» **Work instructions**: Retype, without any change, the first line of the records and every line after it through the one containing "It is one of many trials, a".

» **Data for processing**:
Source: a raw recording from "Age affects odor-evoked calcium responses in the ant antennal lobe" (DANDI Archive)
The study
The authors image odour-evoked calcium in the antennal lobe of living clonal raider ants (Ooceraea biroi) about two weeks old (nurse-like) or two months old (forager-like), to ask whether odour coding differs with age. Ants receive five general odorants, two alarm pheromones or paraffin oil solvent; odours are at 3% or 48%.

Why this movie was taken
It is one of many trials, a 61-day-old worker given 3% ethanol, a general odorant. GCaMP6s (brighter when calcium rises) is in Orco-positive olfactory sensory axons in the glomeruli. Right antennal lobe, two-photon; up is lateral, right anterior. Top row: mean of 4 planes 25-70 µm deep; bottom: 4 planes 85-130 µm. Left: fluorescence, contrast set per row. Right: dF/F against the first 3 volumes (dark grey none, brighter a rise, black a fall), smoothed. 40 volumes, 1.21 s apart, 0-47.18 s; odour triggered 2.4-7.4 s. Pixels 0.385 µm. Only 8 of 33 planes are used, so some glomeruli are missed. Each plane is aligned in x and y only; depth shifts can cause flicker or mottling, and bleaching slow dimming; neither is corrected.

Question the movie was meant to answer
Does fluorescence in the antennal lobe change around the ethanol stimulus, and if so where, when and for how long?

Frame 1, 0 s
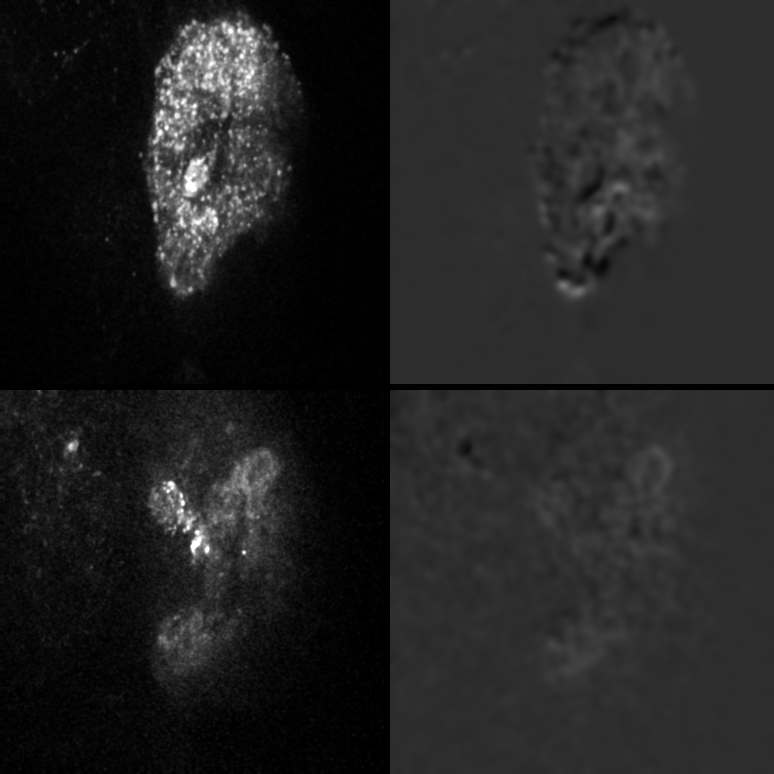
The ant's antennal lobe is the first relay for smell. Each olfactory sensory neuron in the antenna typically expresses one main odorant receptor, which works with Orco as a ligand-gated cation channel, and neurons sharing a receptor send their axons to the same glomerulus, out of about 500 in this species. Spikes arriving there open calcium channels in the terminals, driving transmitter release onto projection and local neurons. GCaMP6s sits in these Orco-positive axons, so it reports sensory input rather than the lobe's output. The trial asks which glomeruli, if any, 3% ethanol recruits in an old, forager-like worker.

The lobe is now at rest, before the odour trigger. Its shallow neuropil is densely filled with punctate fluorescence, probably axon varicosities, and a compact, brighter patch toward the medial half may hold more axons, more indicator or higher resting calcium. Deeper, labelled input is sparser: a granular posterior cluster, a rounded anterolateral glomerulus with a brighter rim, and a diffuse medial one. That rim fits terminals concentrated in the glomerular cortex, as in other Hymenoptera. No glomerulus shows a convincing calcium rise; this volume belongs to its own baseline, and the paired bright and dark edges at the shallow medial tip suggest slight tissue movement.

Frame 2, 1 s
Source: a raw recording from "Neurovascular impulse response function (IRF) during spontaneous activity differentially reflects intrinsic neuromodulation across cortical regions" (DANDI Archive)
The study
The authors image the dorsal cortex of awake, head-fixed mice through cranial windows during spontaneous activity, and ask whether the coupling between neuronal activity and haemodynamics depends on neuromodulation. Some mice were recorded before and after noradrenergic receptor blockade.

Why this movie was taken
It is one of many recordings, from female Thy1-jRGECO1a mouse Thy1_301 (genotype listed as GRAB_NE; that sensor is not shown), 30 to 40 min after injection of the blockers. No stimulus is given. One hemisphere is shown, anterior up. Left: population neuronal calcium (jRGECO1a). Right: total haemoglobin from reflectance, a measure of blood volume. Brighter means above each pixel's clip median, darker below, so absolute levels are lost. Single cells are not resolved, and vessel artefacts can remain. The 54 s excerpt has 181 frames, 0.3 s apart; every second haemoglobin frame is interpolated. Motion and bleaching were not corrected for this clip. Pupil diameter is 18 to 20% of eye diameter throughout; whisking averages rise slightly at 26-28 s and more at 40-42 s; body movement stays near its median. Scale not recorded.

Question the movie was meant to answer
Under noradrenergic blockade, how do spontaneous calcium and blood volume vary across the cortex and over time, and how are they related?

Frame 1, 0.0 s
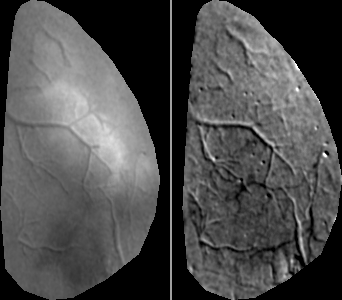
The system is one hemisphere of awake mouse dorsal cortex, where active neurons and the vessels feeding them are followed together. Excitatory neurons carrying jRGECO1a report pooled calcium entry, mostly from spiking and synaptic drive across local populations. Normally such activity releases signals from neurons, interneurons and astrocytes that relax arteriolar smooth muscle, so blood volume rises about a second or so later. Noradrenaline from the locus coeruleus acts on neurons and astrocytes and can also constrict vessels directly, so it could change both activity and its vascular consequence. With its receptors blocked, the recording asks how the two still vary together at rest.

At this moment the cortex is regionally divided. Neuronal calcium is above its clip median in an arc running from central cortex laterally and backward, probably the limb and whisker somatosensory areas, while posterior cortex, probably including visual areas, is below it. Total haemoglobin shows no matching arc: it is near its median there and modestly low over more medial and posterior cortex. If the calcium event has just begun, dilation may not have had time to follow; one frame cannot distinguish delay from weak coupling. Paired light and dark vessel edges probably reflect slight brain displacement rather than vessel diameter change.

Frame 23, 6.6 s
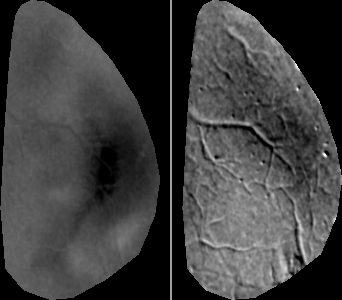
Lateral somatosensory cortex fires a train of brief population bursts and then falls quiet, while blood volume follows a slower course. The calcium arc gives way to a whisker-area patch at 1.2 s, fires again at 1.8 and 2.4 s, quiets along most of its length by 3.3 s and flares laterally at 4.5 s. Whisker cortex then stays low from 5.4 s, while limb cortex fires a patch of its own at 6.3 s. A frontal patch, probably whisker motor cortex, joins at 1.2 and 4.5 s, suggesting shared corticocortical or thalamic drive. Such alternation, with a small pupil, fits low arousal, but receptor blockade might narrow the pupil by itself, and these frames cannot show that it caused the alternation.

Haemoglobin rises anterolaterally to a peak at 1.2-1.8 s, including along fine branching vessels, probably dilating arterioles. This favours delay over absent coupling for the first arc, though activity before the excerpt may contribute. Blood volume then falls there from about 2 s although the arc is still bursting, so the match is loose. Posterior cortex goes from low to high following only modest calcium patches. Lateral haemoglobin remains low 2.1 s after the 4.5 s burst; perhaps vessels integrate over seconds and the quiet around it outweighs it, or coupling varies.

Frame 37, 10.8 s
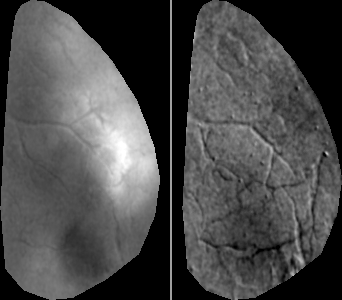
Whisker somatosensory cortex leaves another quiet period with an abrupt, synchronous burst, while vascular tone drifts on its own slower course. Population calcium there stays mostly low from 6.6 to 10.2 s. Activity meanwhile moves to neighbouring areas, with a strong patch at the posterior edge of whisker cortex at 7.5-8.1 s that peaks at 7.8 s and extends toward parietal and visual cortex. By 10.8 s calcium is high through whisker and lateral frontal cortex but low posteriorly, consistent with shared sensorimotor drive. Whisking does not rise, so the burst is probably internally generated.

Posterior blood volume falls from high at 6.6 s to low by 9.3 s and stays low. Its branching vessels darken along their length, which suggests arteriolar narrowing rather than displacement. This fall starts at 6.9 s, before the 7.8 s burst nearby, and the burst does not turn it around within 2 s, so that brief activity produced no obvious dilation there. Anterolateral haemoglobin, in contrast, partly recovers from 7.5 s, perhaps answering the limb activity at 6.3 s although whisker cortex is quiet. Slow integration or intrinsic vasomotion could explain both. The 10.8 s burst is too recent to judge its vascular response.

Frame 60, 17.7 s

» **Written solution**:
Source: a raw recording from "Age affects odor-evoked calcium responses in the ant antennal lobe" (DANDI Archive)
The study
The authors image odour-evoked calcium in the antennal lobe of living clonal raider ants (Ooceraea biroi) about two weeks old (nurse-like) or two months old (forager-like), to ask whether odour coding differs with age. Ants receive five general odorants, two alarm pheromones or paraffin oil solvent; odours are at 3% or 48%.

Why this movie was taken
It is one of many trials, a 61-day-old worker given 3% ethanol, a general odorant. GCaMP6s (brighter when calcium rises) is in Orco-positive olfactory sensory axons in the glomeruli. Right antennal lobe, two-photon; up is lateral, right anterior. Top row: mean of 4 planes 25-70 µm deep; bottom: 4 planes 85-130 µm. Left: fluorescence, contrast set per row. Right: dF/F against the first 3 volumes (dark grey none, brighter a rise, black a fall), smoothed. 40 volumes, 1.21 s apart, 0-47.18 s; odour triggered 2.4-7.4 s. Pixels 0.385 µm. Only 8 of 33 planes are used, so some glomeruli are missed. Each plane is aligned in x and y only; depth shifts can cause flicker or mottling, and bleaching slow dimming; neither is corrected.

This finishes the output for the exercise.